97 Views Asked by At

I'm reading a file from n servers, and I want each to download 1/nth of the file. I thought some quick integer math would work, but it doesn't seem to always work:

threads = n
thread_id = 0:n-1
filesize (in bytes) = x

starting position = thread_id*(filesize/threads)
bytes to read = (filesize/threads)

Sometimes for just the right numbers, like a 26 byte file divided up by 9 threads (I know that's ridiculous but just for example), it doesn't work out in my favor. There must be a better way. Any ideas?

3

There are 3 best solutions below

1
On

you have to do something like:

starting position = thread_id * floor(filesize / threads)
bytes to read = floor(filesize / threads) if thread_id != threads-1
bytes to read = filesize - (threads-1)*floor(filesize / threads) if thread_id = threads - 1
0
On

It seems to me the only thing missing is the last thread (thread n-1) must read to the end of the file to grab the 'modulus' bytes - the bytes that were left over by dividing by threads.
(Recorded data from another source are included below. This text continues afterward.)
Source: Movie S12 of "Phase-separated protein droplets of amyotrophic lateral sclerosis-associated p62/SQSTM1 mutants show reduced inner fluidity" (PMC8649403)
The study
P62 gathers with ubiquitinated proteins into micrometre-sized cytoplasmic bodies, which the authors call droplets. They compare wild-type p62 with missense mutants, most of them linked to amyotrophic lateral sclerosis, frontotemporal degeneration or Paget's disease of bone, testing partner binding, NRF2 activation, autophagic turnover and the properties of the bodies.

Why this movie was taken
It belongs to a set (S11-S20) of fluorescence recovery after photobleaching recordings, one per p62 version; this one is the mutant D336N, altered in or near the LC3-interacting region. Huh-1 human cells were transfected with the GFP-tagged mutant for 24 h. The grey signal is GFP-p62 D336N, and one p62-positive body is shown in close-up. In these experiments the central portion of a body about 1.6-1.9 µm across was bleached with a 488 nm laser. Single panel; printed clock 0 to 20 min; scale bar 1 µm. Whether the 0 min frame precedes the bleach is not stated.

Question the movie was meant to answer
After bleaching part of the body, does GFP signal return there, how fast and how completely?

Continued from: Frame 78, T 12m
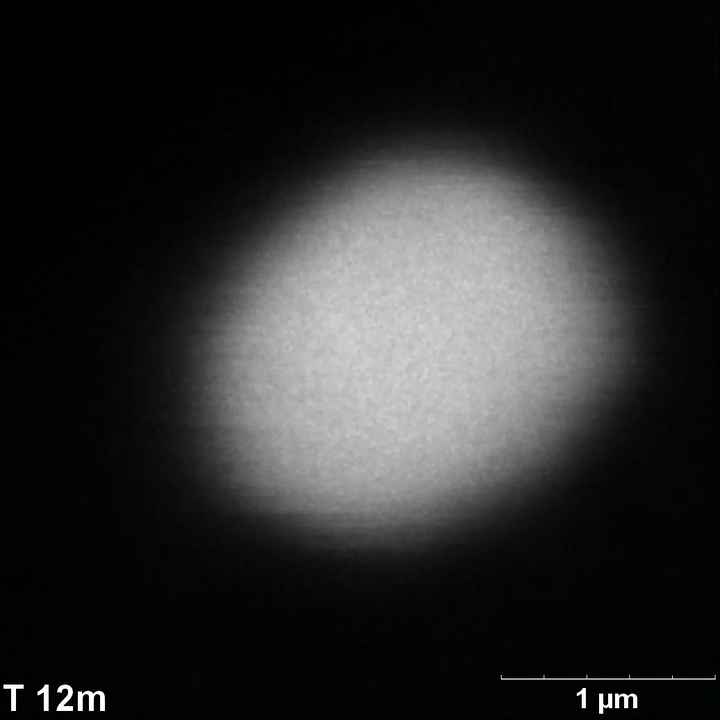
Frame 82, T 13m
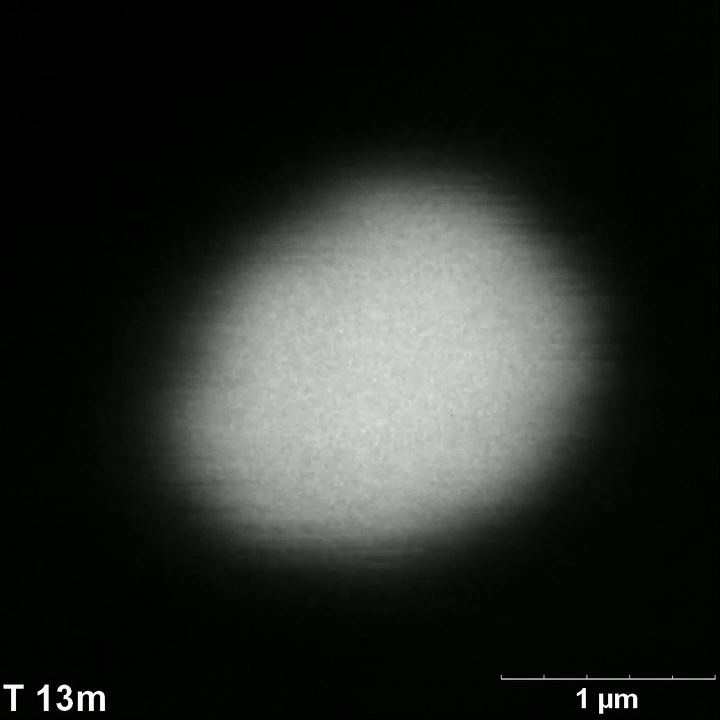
GFP-p62 D336N stays evenly mixed, with no dip or bright rim returning. The interior is slightly brighter again, a change small enough for a tilt or focus shift to produce by itself, but it continues the slow rise seen since about 8 min. Fluorescent p62 is therefore probably still arriving from the cytosol, much more slowly than it mixed inside the body.

The body as a whole is still being pushed or turned. It barely moves at first, then shifts about 0.2 µm roughly along its long axis, and the smooth oval at 12 min does not last. One long flank flattens to a faint indentation while the opposite one, which had been fairly straight, fills out. Opposite flanks have traded curvature like this several times. That fits slight bending of a soft body by its surroundings, or an irregular body rocking about its long axis, better than steady rounding by surface tension. Internal p62 mobility is therefore well supported, but liquid-like flow of the whole body is not.

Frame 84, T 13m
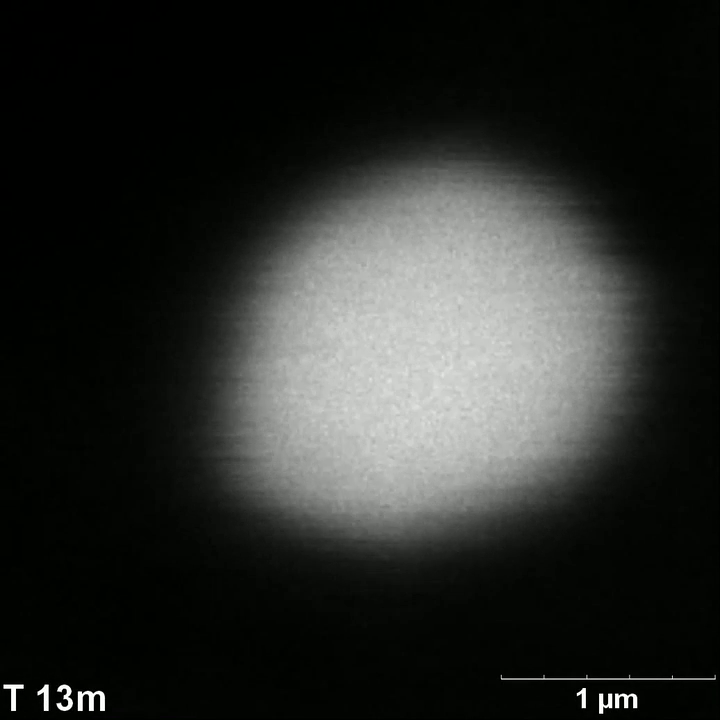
GFP-p62 D336N stays evenly mixed in less than a minute of further recording, with the clock still at 13 min. No bleached zone or bright rim returns and brightness is essentially unchanged, so this short interval adds nothing new about molecular exchange.

The body itself moves another 0.2 µm or so, roughly along its long axis, and its flanks trade curvature once more. The flank that had flattened to a faint indentation fills out into a smooth convex edge, while the opposite one, which had just filled out, straightens and dips slightly near one end. A reversal this quick, in step with the movement, is probably a soft body bending as the cytoplasm pushes it, or an irregular one rocking about its long axis. Surface tension should smooth both flanks together rather than flatten one as the other rounds, so it is unlikely to be the main cause.

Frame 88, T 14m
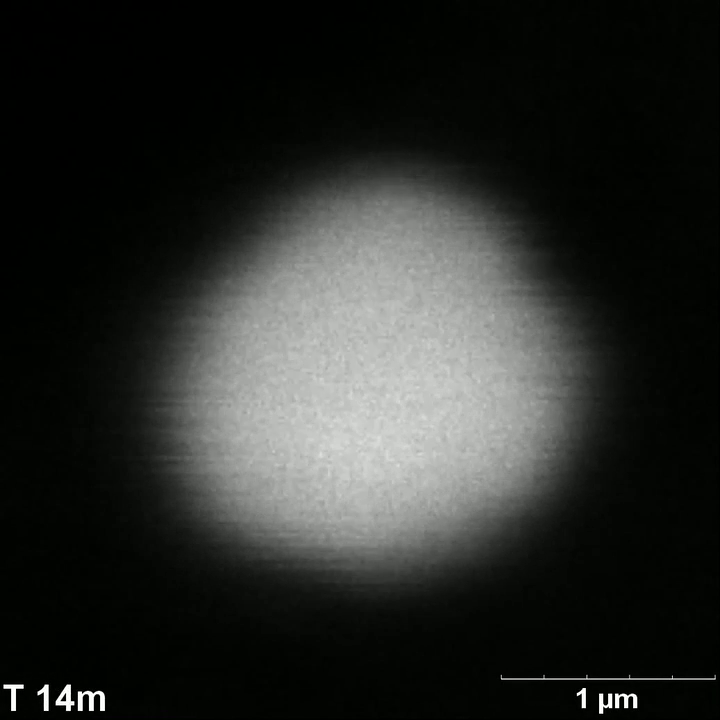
The p62 D336N body is being reshaped or turned as a unit, while its GFP signal shows no return of the bleached zone. It first becomes almost round, losing its long axis, and then tapers toward one end, with both flanks straightening and one dipping slightly. Most of the roughly 0.3 µm shift accompanies this second change. Cytoplasm squeezing a soft body could produce the taper, but so could an irregular body tilting.

The tapered end is slightly dimmer than the broad end. A separated patch of bleached p62 is unlikely after minutes of mixing, so this end is probably thinner or partly outside the optical section, which favours some tilt.

The loss of the long axis weakens my 12 min argument against tumbling, and flattening on both sides no longer fits simple bending with flanks trading curvature. The brief rounding did not last, so surface tension remains untested. The interior gains no brightness here, and any p62 still arriving would be hard to tell from the tilt.

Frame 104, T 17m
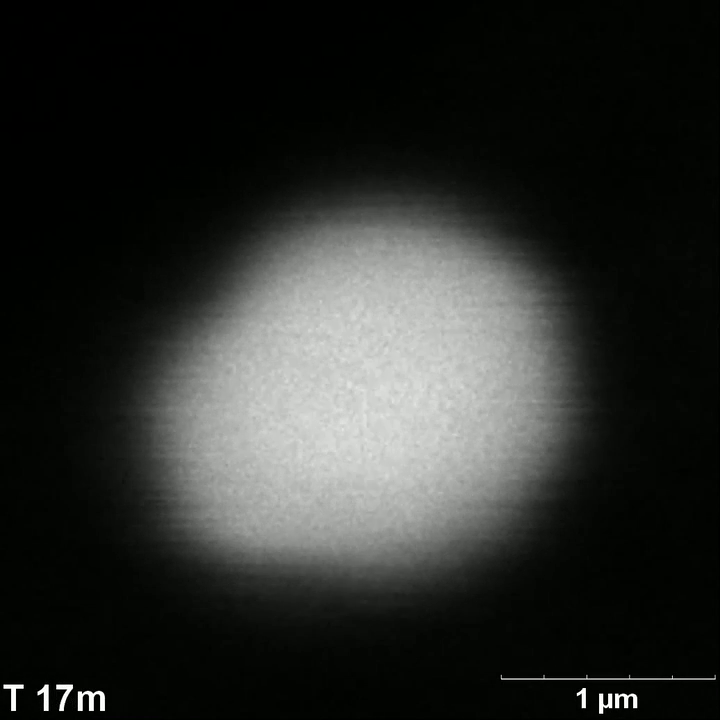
The p62 D336N body loses its tapered end and becomes oval again over about two and a half minutes, while its GFP signal stays evenly mixed. The dip beside the taper is clearest soon after 14 min, fades by 15 min and then fills into a convex edge. The opposite flank, meanwhile, straightens and ends with a faint indentation. Surface tension could help erase the dip, but it would not flatten the other side, so a soft body pressed by the cytoplasm or an irregular one turning remains more likely.

The slightly dim tapered end also disappears as the profile broadens. This fits my reading that it was thin or partly outside the optical section, not a patch of trapped bleached p62.

The interior brightness fluctuates by about 6% as the body changes shape, but it no longer climbs beyond its level at 13-14 min, which is some 18% above that at 6 min and a little over 90% of pre-bleach. Net entry of fluorescent p62 has probably slowed as the body nears balance with the cytosol, or is now offset by imaging bleaching, while exchange inside continues unseen.

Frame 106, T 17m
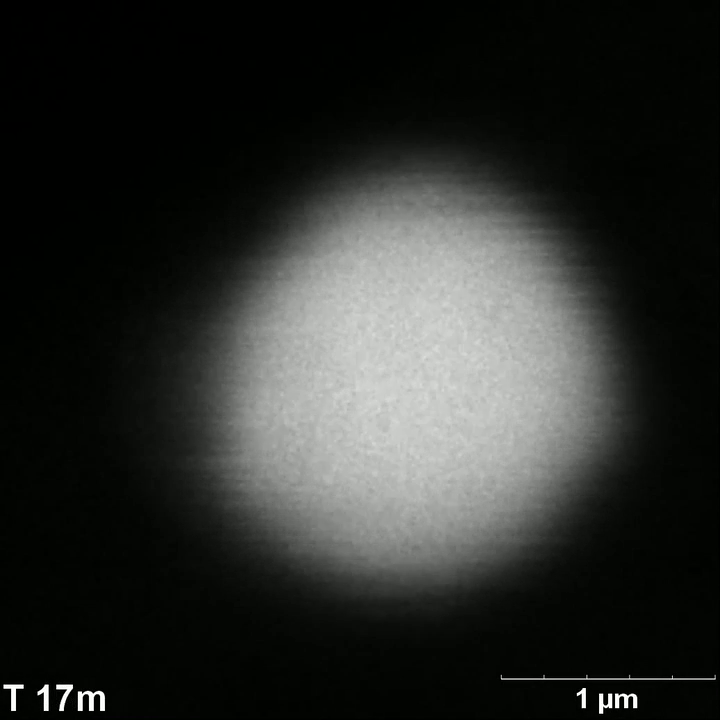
The p62 D336N body loses most of its long axis and becomes nearly round in less than a minute, as it shifts by about 0.25 µm, while its GFP signal stays evenly mixed. The rounding comes mainly from one end drawing in, and the flank that had straightened with a faint indentation becomes gently convex.

Surface tension could round a soft condensate in this way, but the end that drew in now fades more gradually into a faint haze. This suggests that it has partly tilted out of the optical section, so the body is probably being seen closer to end-on. Movement during the scan could also soften that edge. The body was briefly almost round around 14 min and then lost that shape, so only rounding that lasts would favour liquid-like relaxation.

Interior brightness is essentially unchanged and no bleached zone reappears, so the p62 stays mixed at the level it had reached by about 14 min.

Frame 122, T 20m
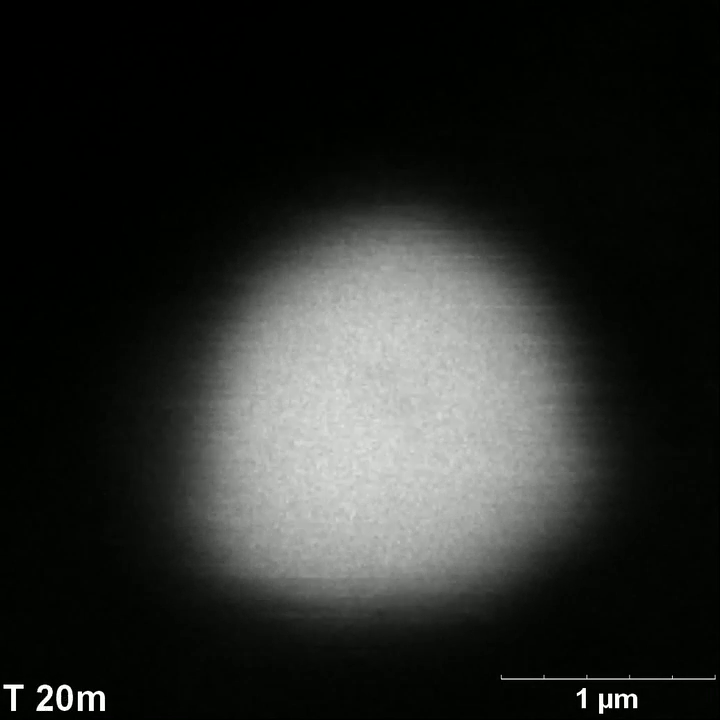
The p62 D336N body does not keep the near-round shape, so the rounding just before was not lasting surface-tension relaxation. Its edges turn angular within about a minute and become smoother around 18 min. A shallow notch then appears on one flank at 19 min, and by 20 min this has filled out, leaving a blunt, rounded triangle with a broad, flattened base. The last change comes with a shift of roughly 0.2 µm. A soft body squeezed by moving cytoplasm, or an irregular one turning, could do this.

GFP-p62 stays evenly mixed to the end. In this body, the bleached interior regained about half the rim's brightness within a minute and matched it by about 6 min. The evenly mixed interior then brightened by a further 18% or so until about 14 min and has stayed level since, a little over 90% of its pre-bleach value. D336N molecules are thus largely mobile, probably through reversible PB1 and ubiquitin contacts, and fluorescent p62 probably also entered slowly from the cytosol. Whether they differ from wild type, or bind LC3 less well, cannot be judged from this recording alone.

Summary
P62 chains through its PB1 domain and, from other work, crosslinks through ubiquitinated cargo to form condensed bodies [PMC8410870]. Here one GFP-p62 D336N body, about 1.8 µm long, was evenly filled before the bleach at 0 min. The laser then left a dark, off-centre interior 0.7-0.8 µm wide, dimmed the rim by about a third and halved the body's summed signal in this plane. Unbleached p62 moved back in: the interior reached about half the rim's brightness by 1 min, about 70% or more at 2 min and about 80% at 3 min, and matched it by 6 min. The dark zone softened and faded without a sharp core, as expected if molecules repeatedly bind and release while diffusing. The summed signal rose to nearly 90% over the same time, so p62 also came from outside this plane or from the cytosol.

The evenly mixed interior then brightened from about 79% of its pre-bleach level at 6 min to a little over 90% by about 14 min, and stayed there until 20 min. Fluorescent p62 therefore probably kept entering from the cytosol, although focus could contribute. Meanwhile the body moved and changed outline repeatedly, without lasting rounding.

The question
GFP signal returns to the bleached interior: half the rim's level takes about a minute, and near-complete evenness 5-6 min. The post-bleach 0 min frame and those at 1-3 min show the refilling, a faint dip lingers just past 4 min, and the frames from 6 min onward show none. Absolute interior brightness ends a little over 90% of pre-bleach.

The movie answers clearly that most D336N molecules are mobile, but only partly how completely they recover, because focus, rim bleaching and display scaling are uncontrolled. In the matching wild-type movie the bleached zone refills somewhat faster, reaching about 90% of its rim by some 3.3 min against 4.7 min here. Its bleached zone was smaller and shallower, so one body of each cannot establish a difference. The authors' later commentary on the full set reports reduced inner fluidity for the mutants, with unchanged influx from the cytoplasm [PMC11864674].

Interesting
First, the body appears to recover in two stages: internal mixing within about 6 min, then slow brightening of the whole body until about 14 min. The second stage could mean that p62 crosses the body's surface slowly. Photobleached wild-type GFP-p62 bodies in the same cell line took about 9 min on average to recover, slow enough for those authors to call them gels [PMC7782522]. I am fairly sure of the brightening, but not of its cause; the display's black level hides any dim cytosolic pool. Bleaching whole D336N bodies, with z-stacks and a second-colour p62 as a focus reference, would test it.

Second, the molecules mix, yet the body never settles into a sphere: dents and flattened sides come and go, leaving a blunt triangle at 20 min. The wild-type body also keeps changing outline, so this need not be a D336N effect. The body could be soft and pushed by cytoskeleton or membranes, or irregular and turning. I am confident of the shape changes only. Fast 3D imaging with actin, microtubule and membrane markers, with and without depolymerising drugs, would separate these.

Third, a small, faint p62 body drifted in and out at the edge of the view between about 3.5 and 5.5 min. It stayed about half a micrometre or more from the bleached body, so this movie cannot say whether such bodies fuse. Longer volumetric tracking over a wider field, catching real contacts, would test it.

Basically:

bytes_to_read = (thread_id == n - 1) ? filesize / threads + filesize % threads
                                     : filesize / threads

Alternately you could split up this extra work over the first filesize % threads threads, by adding 1 byte per thread to the bytes_to_read - of course you'll have to adjust the starting positions.

0
On

To read each byte exactly once, compute the start and end position consistently, then subtract to get the number of bytes:

start_position = thread_id * file_size / n
end_position = (thread_id + 1) * file_size / n
bytes_to_read = end_position - start_position

Note that the position expression is carefully chosen to give you end_position == file_size when thread_id == n-1. If you do something else, like thread_id * (file_size/n), you will need to treat this as a special case, like @wuputah says.